■ Data records ■
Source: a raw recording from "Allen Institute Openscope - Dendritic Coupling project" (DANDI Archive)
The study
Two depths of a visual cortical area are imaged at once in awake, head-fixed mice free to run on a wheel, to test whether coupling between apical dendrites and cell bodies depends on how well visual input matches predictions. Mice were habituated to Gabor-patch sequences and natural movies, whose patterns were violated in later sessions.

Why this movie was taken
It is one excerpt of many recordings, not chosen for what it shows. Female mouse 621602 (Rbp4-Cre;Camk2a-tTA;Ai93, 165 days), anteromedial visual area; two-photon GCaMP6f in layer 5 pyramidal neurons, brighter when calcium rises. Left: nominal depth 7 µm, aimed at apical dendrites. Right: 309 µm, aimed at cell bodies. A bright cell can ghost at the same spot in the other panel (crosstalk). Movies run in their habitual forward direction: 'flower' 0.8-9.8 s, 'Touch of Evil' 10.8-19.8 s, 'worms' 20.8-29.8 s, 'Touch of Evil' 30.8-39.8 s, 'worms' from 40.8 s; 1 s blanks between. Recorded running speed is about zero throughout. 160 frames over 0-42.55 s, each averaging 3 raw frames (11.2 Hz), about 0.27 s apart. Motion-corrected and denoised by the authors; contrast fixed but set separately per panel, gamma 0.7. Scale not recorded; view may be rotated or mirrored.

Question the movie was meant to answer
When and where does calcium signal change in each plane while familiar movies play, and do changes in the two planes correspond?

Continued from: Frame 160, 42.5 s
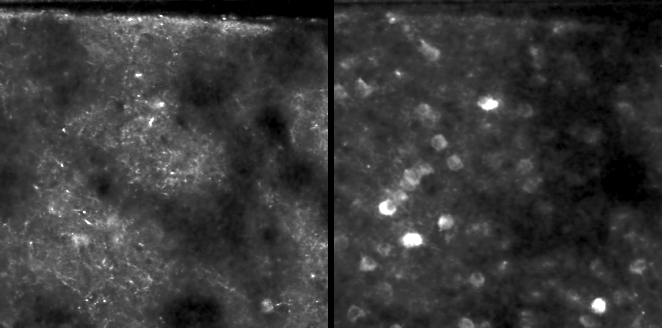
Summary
Layer 5 pyramidal neurons integrate input near the soma and in an apical tuft; back-propagating spikes or dendritic calcium spikes can join the two. GCaMP6f reports the calcium that follows. In this stationary mouse, both compartments were mostly quiet at first, with brief, scattered transients during 'flower' (1.6-4.8 s). A tuft patch and a small deep source rose together at 10.7-11.0 s, at or just before the onset of 'Touch of Evil', and a long superficial dendrite fired abruptly from 15.5 to 17 s. Tuft segments flared at 20.6 s, just before 'worms', and two-plane events followed at 21.4-21.9 and 26.0-26.5 s. Scattered somata fired together at 24.6 s, and about ten tuft sites followed at 25.2-25.4 s. The repeated 'Touch of Evil' brought successive somata and tufts from 31.6 to 35.1 s. From 38.0 s, changing sets of cells fired through the movie's end, the blank and the second 'worms', with tuft flares at 38.5-38.8, 39.6-39.9, 40.9-41.2 and 42.0-42.5 s. Most signals faded within about a second.

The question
The movie answers this partly. Calcium changes were sparse until 38 s and dense afterwards. The planes correspond for some cells. One mottled soma and three separated tuft segments rose together at 21.9, 39.9 and 42.0 s, and a tiny deep punctum rose with distant superficial puncta at 10.4, 20.3 and 25.2 s. Other matches did not repeat: the small deep source of 11.0 s fired again at 32.1, 33.7 and 40.4 s without most of its earlier tuft partners. Some events seemed confined to one plane, such as the long dendrite at 16 s. Matching round glows are probably crosstalk, whereas sharp tuft segments away from bright somata are probably real. No trunk connects the planes, so even repeated co-timing cannot fully exclude shared input. Links to movie content remain unproven: several events began before movie onsets, and different cells fired at matching times in the two 'Touch of Evil' presentations.

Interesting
1. The mottled soma and its three tuft segments rose together in all three of the soma's strong bursts, but not in its weak rise at 2.1 s. This probably shows one neuron whose strong bursts reach its tuft while weak ones fade, as reported in V1, where about 40% of somatic events are lost on the way (PMC6974354). I am fairly confident of the pairing, less so of its cause. Tracing the trunk and stimulating the soma optogenetically would test it.

2. Tuft segments rose and dimmed before co-active somata at 26.0-27.0 and 40.9-41.5 s, and dimmed first at 22.5 s. Somatic calcium signals are generally slower than dendritic ones (PMC6974354), so this does not show where events start. I am moderately sure of the timing. Voltage imaging or faster scanning of a traced cell would settle the direction.

3. Firing became denser and stronger after 38 s and continued through the blank. The mouse was not running, though the wheel record dips slightly backward (-1 cm/s) at about 38-40 s, so a small posture or arousal change could have raised excitability. I am confident in the increase but not its cause. Pupil size, facial movement and more repeats could distinguish internal state from movie drive.

■ Brief ■
Please repeat all of the entries above word for word, but drop any pictures.

■ Response area ■
Source: a raw recording from "Allen Institute Openscope - Dendritic Coupling project" (DANDI Archive)
The study
Two depths of a visual cortical area are imaged at once in awake, head-fixed mice free to run on a wheel, to test whether coupling between apical dendrites and cell bodies depends on how well visual input matches predictions. Mice were habituated to Gabor-patch sequences and natural movies, whose patterns were violated in later sessions.

Why this movie was taken
It is one excerpt of many recordings, not chosen for what it shows. Female mouse 621602 (Rbp4-Cre;Camk2a-tTA;Ai93, 165 days), anteromedial visual area; two-photon GCaMP6f in layer 5 pyramidal neurons, brighter when calcium rises. Left: nominal depth 7 µm, aimed at apical dendrites. Right: 309 µm, aimed at cell bodies. A bright cell can ghost at the same spot in the other panel (crosstalk). Movies run in their habitual forward direction: 'flower' 0.8-9.8 s, 'Touch of Evil' 10.8-19.8 s, 'worms' 20.8-29.8 s, 'Touch of Evil' 30.8-39.8 s, 'worms' from 40.8 s; 1 s blanks between. Recorded running speed is about zero throughout. 160 frames over 0-42.55 s, each averaging 3 raw frames (11.2 Hz), about 0.27 s apart. Motion-corrected and denoised by the authors; contrast fixed but set separately per panel, gamma 0.7. Scale not recorded; view may be rotated or mirrored.

Question the movie was meant to answer
When and where does calcium signal change in each plane while familiar movies play, and do changes in the two planes correspond?

Continued from: Frame 160, 42.5 s
Summary
Layer 5 pyramidal neurons integrate input near the soma and in an apical tuft; back-propagating spikes or dendritic calcium spikes can join the two. GCaMP6f reports the calcium that follows. In this stationary mouse, both compartments were mostly quiet at first, with brief, scattered transients during 'flower' (1.6-4.8 s). A tuft patch and a small deep source rose together at 10.7-11.0 s, at or just before the onset of 'Touch of Evil', and a long superficial dendrite fired abruptly from 15.5 to 17 s. Tuft segments flared at 20.6 s, just before 'worms', and two-plane events followed at 21.4-21.9 and 26.0-26.5 s. Scattered somata fired together at 24.6 s, and about ten tuft sites followed at 25.2-25.4 s. The repeated 'Touch of Evil' brought successive somata and tufts from 31.6 to 35.1 s. From 38.0 s, changing sets of cells fired through the movie's end, the blank and the second 'worms', with tuft flares at 38.5-38.8, 39.6-39.9, 40.9-41.2 and 42.0-42.5 s. Most signals faded within about a second.

The question
The movie answers this partly. Calcium changes were sparse until 38 s and dense afterwards. The planes correspond for some cells. One mottled soma and three separated tuft segments rose together at 21.9, 39.9 and 42.0 s, and a tiny deep punctum rose with distant superficial puncta at 10.4, 20.3 and 25.2 s. Other matches did not repeat: the small deep source of 11.0 s fired again at 32.1, 33.7 and 40.4 s without most of its earlier tuft partners. Some events seemed confined to one plane, such as the long dendrite at 16 s. Matching round glows are probably crosstalk, whereas sharp tuft segments away from bright somata are probably real. No trunk connects the planes, so even repeated co-timing cannot fully exclude shared input. Links to movie content remain unproven: several events began before movie onsets, and different cells fired at matching times in the two 'Touch of Evil' presentations.

Interesting
1. The mottled soma and its three tuft segments rose together in all three of the soma's strong bursts, but not in its weak rise at 2.1 s. This probably shows one neuron whose strong bursts reach its tuft while weak ones fade, as reported in V1, where about 40% of somatic events are lost on the way (PMC6974354). I am fairly confident of the pairing, less so of its cause. Tracing the trunk and stimulating the soma optogenetically would test it.

2. Tuft segments rose and dimmed before co-active somata at 26.0-27.0 and 40.9-41.5 s, and dimmed first at 22.5 s. Somatic calcium signals are generally slower than dendritic ones (PMC6974354), so this does not show where events start. I am moderately sure of the timing. Voltage imaging or faster scanning of a traced cell would settle the direction.

3. Firing became denser and stronger after 38 s and continued through the blank. The mouse was not running, though the wheel record dips slightly backward (-1 cm/s) at about 38-40 s, so a small posture or arousal change could have raised excitability. I am confident in the increase but not its cause. Pupil size, facial movement and more repeats could distinguish internal state from movie drive.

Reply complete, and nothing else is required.